我们静静看着他俯身,小心翼翼将姑娘抱起,动作轻柔珍重,分寸尽礼,温柔得不像话。
相识数载,我们从未见过他对谁这般小心翼翼、珍视至极。
席间闲谈,听闻姑娘天生腿疾,十六年求医无果,终身困于小楼。我们皆心生惋惜,唯独唐知予认真把脉,而后语出惊人——可治。
所有人都已然认命的顽疾,他偏要执意一试。
下一刻,他便坦然与我们商议,让我们四人先行前往白帝城游历,他独自留下,为乔姑娘调理诊治。
我们心中早已通透。
哪里是病症难得,分明是心上人难得。
白帝城云海壮阔,山河万里,可在他眼中,皆不如小楼窗边的一抹倩影。
我们欣然应允,故意成全他的心意,笑着独自上路,留他一人,守他的满目温柔。
数月光阴,我们游遍白帝城山水,日日打趣归期,满心好奇,那位清冷医者,究竟会为一人温柔到何种地步。
待我们折返乔家小院,彻底看见了翻天覆地的变化。
从前清冷孤寂的院落,满是温柔烟火气。
昔日淡漠疏离的唐知予,褪去了一身清冷锋芒,日日施针、熬药、配药浴、细心按摩,耐心温柔到极致。
他事事周全,怕药苦便日日备蜜饯,怕她羞怯便恪守分寸,朝夕陪伴,寸心温柔,尽数给了那位乔姑娘。
我们旁观日久,看得真切。
不是医者救人的责任,是少年心悦一人的深情。
一晃时间已过了数月,我们从白帝城归来,庭院树下,他推着姑娘的轮椅,低声细语,温柔告白。
那是我们从未见过的、属于唐知予的滚烫温柔。
他心悦她,始于初见,陷于朝夕,藏于心底,从未宣之于口,却处处皆是偏爱。
时光辗转,奇迹终至。
后来,我们听闻,我们去白帝城游记数月,唐知予为乔姑娘做的许多,困于轮椅十六年的姑娘,终是稳稳站在了阳光之下。

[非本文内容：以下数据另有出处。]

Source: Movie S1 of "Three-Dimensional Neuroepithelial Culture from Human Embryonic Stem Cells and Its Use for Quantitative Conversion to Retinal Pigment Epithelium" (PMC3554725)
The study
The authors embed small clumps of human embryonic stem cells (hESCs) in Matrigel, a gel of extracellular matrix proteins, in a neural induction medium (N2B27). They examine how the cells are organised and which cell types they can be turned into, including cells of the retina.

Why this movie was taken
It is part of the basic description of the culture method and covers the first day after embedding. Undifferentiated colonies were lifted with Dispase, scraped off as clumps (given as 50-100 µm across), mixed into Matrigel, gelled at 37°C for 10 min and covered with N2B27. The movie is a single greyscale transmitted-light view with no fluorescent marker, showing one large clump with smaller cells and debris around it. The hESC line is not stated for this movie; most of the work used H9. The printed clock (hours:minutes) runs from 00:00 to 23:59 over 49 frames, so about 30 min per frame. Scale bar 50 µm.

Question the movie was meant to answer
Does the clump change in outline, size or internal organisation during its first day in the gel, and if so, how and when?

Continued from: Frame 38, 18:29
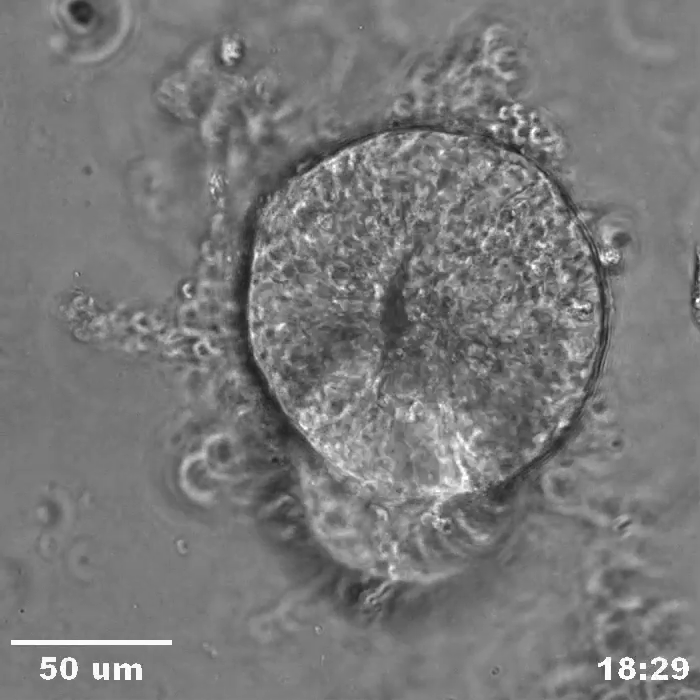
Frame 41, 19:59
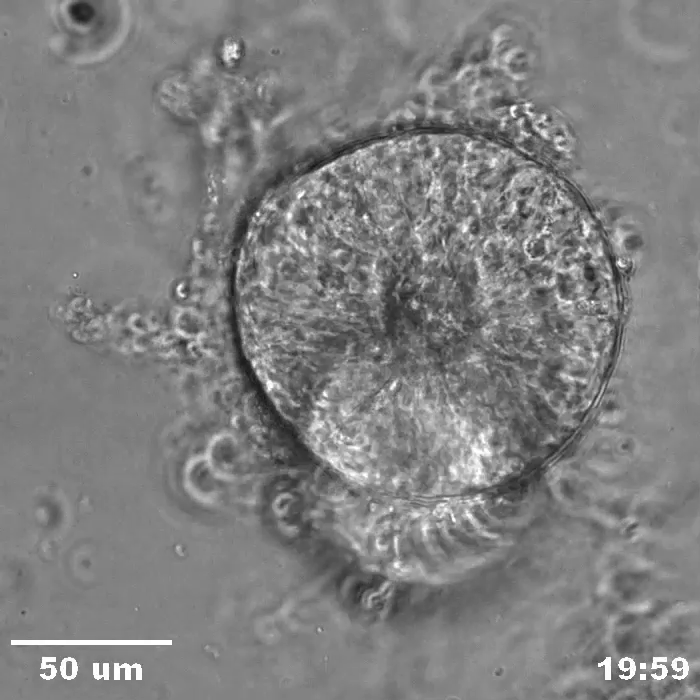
The cells are lining up around a common centre over most of the clump, while the whole body expands. By 19:59 elongated profiles run inward along the left and right flanks and, for the first time clearly, up from the lower half, giving the wheel-like layout expected of lengthened cells with bases at the gel and apices inward. Refractile granules and dark rounded bodies scatter through the wall below the shoulder cap; they are probably dying cells, though some could be dividing, and they lie away from the centre.

The dark wedge did not go on opening. By 18:59 it had given way to separate dark patches around a granular core, and it is now a short dark strip beside a mottled zone, together about 30 µm across. My lumen-opening reading is therefore unconfirmed; this zone could be crowded apices, or a narrow, folded lumen crossing focus.

The clump widens from about 110 to 119 µm at a nearly steady 114 µm length, fastest in the last half hour. Excluded bodies touching both flanks shift outward while more distant debris beyond one flank stays put, so the sideways expansion is probably real. Growth is likely, but flattening or fluid uptake could contribute.

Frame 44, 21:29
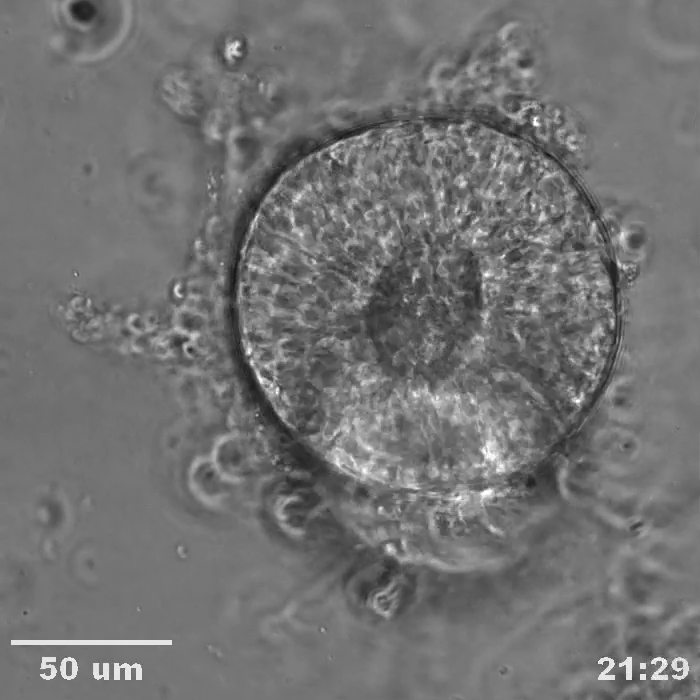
The cells now enclose a distinct central compartment, the best evidence so far that the clump is becoming a cyst with a lumen. The mottled core is still diffuse at 20:29. By 21:00 it has a sharp edge, cleanest on its right side, and by 21:29 it is a rounded, darker area about 36 by 40 µm. Elongated cells radiate around most of it, in a wall roughly 40 µm thick at the flanks. Facing apices probably separate as fluid and apical membrane are added, turning the seam into a cavity. This revives the lumen reading I had left unconfirmed. The mottling inside could be apical surfaces above or below focus, or shed debris, so a solid core or a favourable focal plane remains possible.

The clump stays near 120 by 117 µm, so its widening has paused and any opening needs no outer expansion. Its angular upper flank has rounded, as surface tension would favour. The overlapping body below still obscures the lower wall.

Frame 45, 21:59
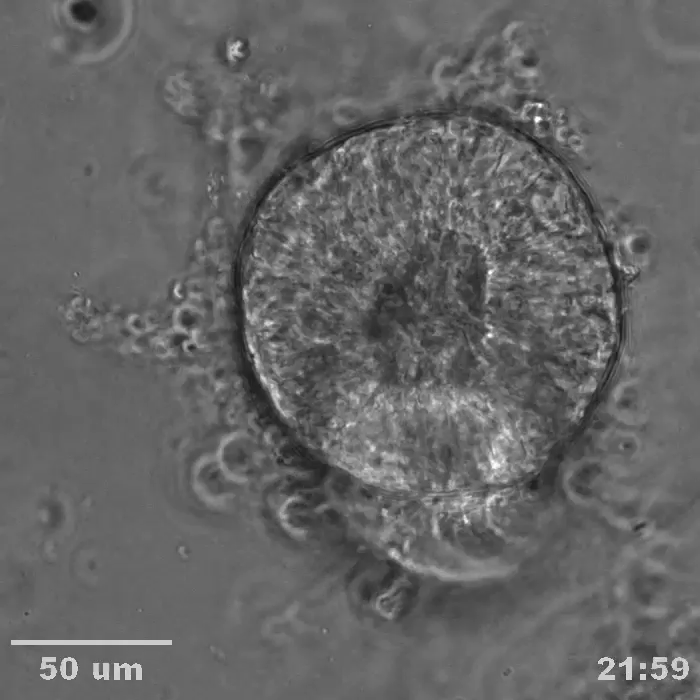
The cells keep a shared inner boundary, but the space it encloses looks less like one open cavity than I suggested at 21:29. The boundary's right side stays in the same place as a sharp, beaded line about 30 µm long, and fine, elongated profiles meet it nearly at right angles. That fits apices of lengthened cells aligned along a common surface, the beads perhaps being apical junctions or trapped debris. The left side has become diffuse, and the uniform dark area is now two darker patches about 25 µm apart with streaked tissue between them. A folded or branching lumen crossing the focal plane would look like this, as would cell surfaces just above or below an open one; focus has shifted slightly.

Radial profiles are finer and now also clear beneath the upper right border, so order in the wall is probably still improving. The clump stays near 120 by 118 µm, though its upper left flank has flattened slightly.

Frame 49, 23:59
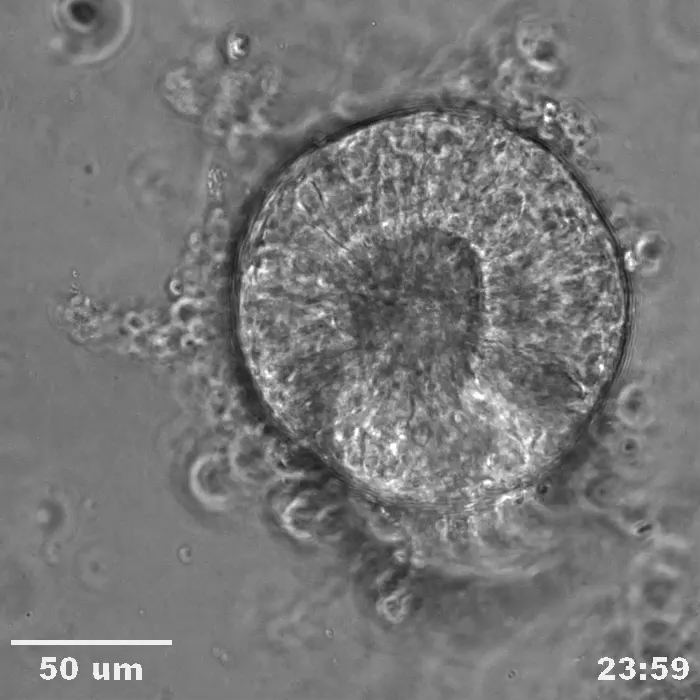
The cells now hold a stable and enlarging shared centre, completing the change from a disordered clump to a cyst-like epithelium within a day. The dark core regains a rounded outline by 22:29 and stays recognisable in every later frame, ending about 42 by 45-50 µm. Its dark area grows from roughly 1,100 µm² at 22:29 to 1,400 µm² at 23:59, a gain of about 30%, mostly toward the lower pole, which is what a filling lumen would do; contrast and focus could account for part of it. This persistence makes the two separate patches at 21:59 look like a passing focal view. Elongated cells form a wall roughly 35-45 µm thick and meet the core's crisp upper and right edge nearly at right angles, as expected of apices lining a lumen. The core remains textured, however, so a fluid-filled cavity is probable but unproven, as apical surfaces out of focus or debris could fill the view. Its lower edge is still blurred, although streaks now fan from it toward the lower pole.

The clump expands slightly, to about 121 by 123 µm, and its flattened upper left flank rounds again, consistent with slow growth. Rounding therefore led, over about nine to ten hours; lasting radial order emerged near 08:00, during its last stage, and the seam and core followed. Neural identity cannot be read without markers.

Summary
The clump behaves as a cohesive epithelium that first minimises its surface and then organises around one centre. At 00:00 it is an irregular, disordered mass of about 115 by 165 µm. By about 10:00 it has rounded to about 102 by 105 µm, probably because cadherin adhesion and cortical tension pull exposed surfaces in while cells change neighbours. Rounded, probably damaged cells stay outside the border.

Faint but lasting radial alignment begins near 08:00, as the last rounding is finishing. From 13:59 to 18:29 a dark internal seam comes and goes with focus, probably where cell apices meet; the view sharpened as it appeared, so it may have formed earlier. Matrix at the outside probably sets the basal side: in mouse embryonic stem cells and epiblast, matrix sensed through integrins orients cells into a rosette that then opens a lumen [PMC3991392]. By 19:59 elongated cells point inward around most of the clump. A rounded core appears by 21:29, looks divided at 21:59, then persists and enlarges to about 42 by 45-50 µm at 23:59. The clump has meanwhile enlarged to about 121 by 123 µm.

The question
Yes: the clump changes in outline, size and internal organisation, in a clear order with some overlap. Rounding fills roughly the first nine to ten hours (00:00, 05:29, 09:59). Projected size falls until then and rises after about 11:00, most clearly after 18:59. Radial order starts weakly near 08:00, gains a visible central seam from 13:59 (clear at 17:29 and 18:29), and becomes a wall of elongated cells around a core at 21:29 and from 22:29 to 23:59.

The movie answers clearly for outline and sequence, but only partly for mechanism and for the exact onset of the seam. One plane without markers cannot prove an open lumen, apical-basal polarity or neural identity, and an overlapping body obscures the lower wall.

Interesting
1. One centre seems to form in a large, torn clump, through a seam and without visible mass death in the core; the refractile, probably dying cells seen near 19:59 lie in the wall. This suggests apices meeting and separating (hollowing) more than central cells dying, as in mouse epiblast, where blocking apoptosis does not stop the cavity forming [PMC3991392]. Dissociated human pluripotent cells between layers of dilute Matrigel show cavities by 48 h [PMC4620584]; starting from an epithelial clump may be faster. Moderately sure; hidden death or other lumens are possible. Test with live ZO-1 or podocalyxin reporters and a caspase dye, in three dimensions, with caspase inhibition.

2. The wall appears to grow more than the core opens. If the clump is spherical, its volume rises roughly 1.6-fold after 10:00, and the core accounts for only about an eighth of that gain. The balance may shift late: from 21:29 to 23:59 the dark core's area rises by about half while the clump's outline area rises by about 5%. Growth and division would explain the early gain and fluid entry the late one; flattening, swelling or focus could contribute. Low to moderate confidence. Test by volumetric imaging with a nuclear reporter, blocked proliferation and blocked ion transport.

3. Between 05:29 and 12:29 the clump's centre shifts by about 20 µm, and everything in the gel moves the same way by graded amounts: about 4-7 µm for debris on the side it leaves and 9-16 µm for objects on the side it approaches. The clump also leaves behind what looks like a cup-shaped cavity. Gel deformation or creep, with some stage drift, is likelier than active migration. Low confidence. Test with beads in the gel and myosin inhibition.

我们看着她眼含热泪,羞怯又勇敢,主动扑进唐知予怀中,以身相许,报答深情。
也看着素来沉稳淡然的唐知予,耳尖通红,手足微僵,将满心欢喜尽数藏在温柔相拥里,郑重应下余生相守。
那一刻,我们四人相视浅笑,满心温柔。
世间最好的双向奔赴,大抵便是如此。
她熬过十六年孤寂,终得一人偏爱。
他清冷半生无牵,终遇一人治愈。
后来二人成婚,岁岁缱绻,恩爱圆满。
我们终究知晓——
那日城南胭脂铺的一眼,误了他半生清冷,也成全了他一世圆满。
遍历山河,人间万千,
最值得的停留,从来都是心上人。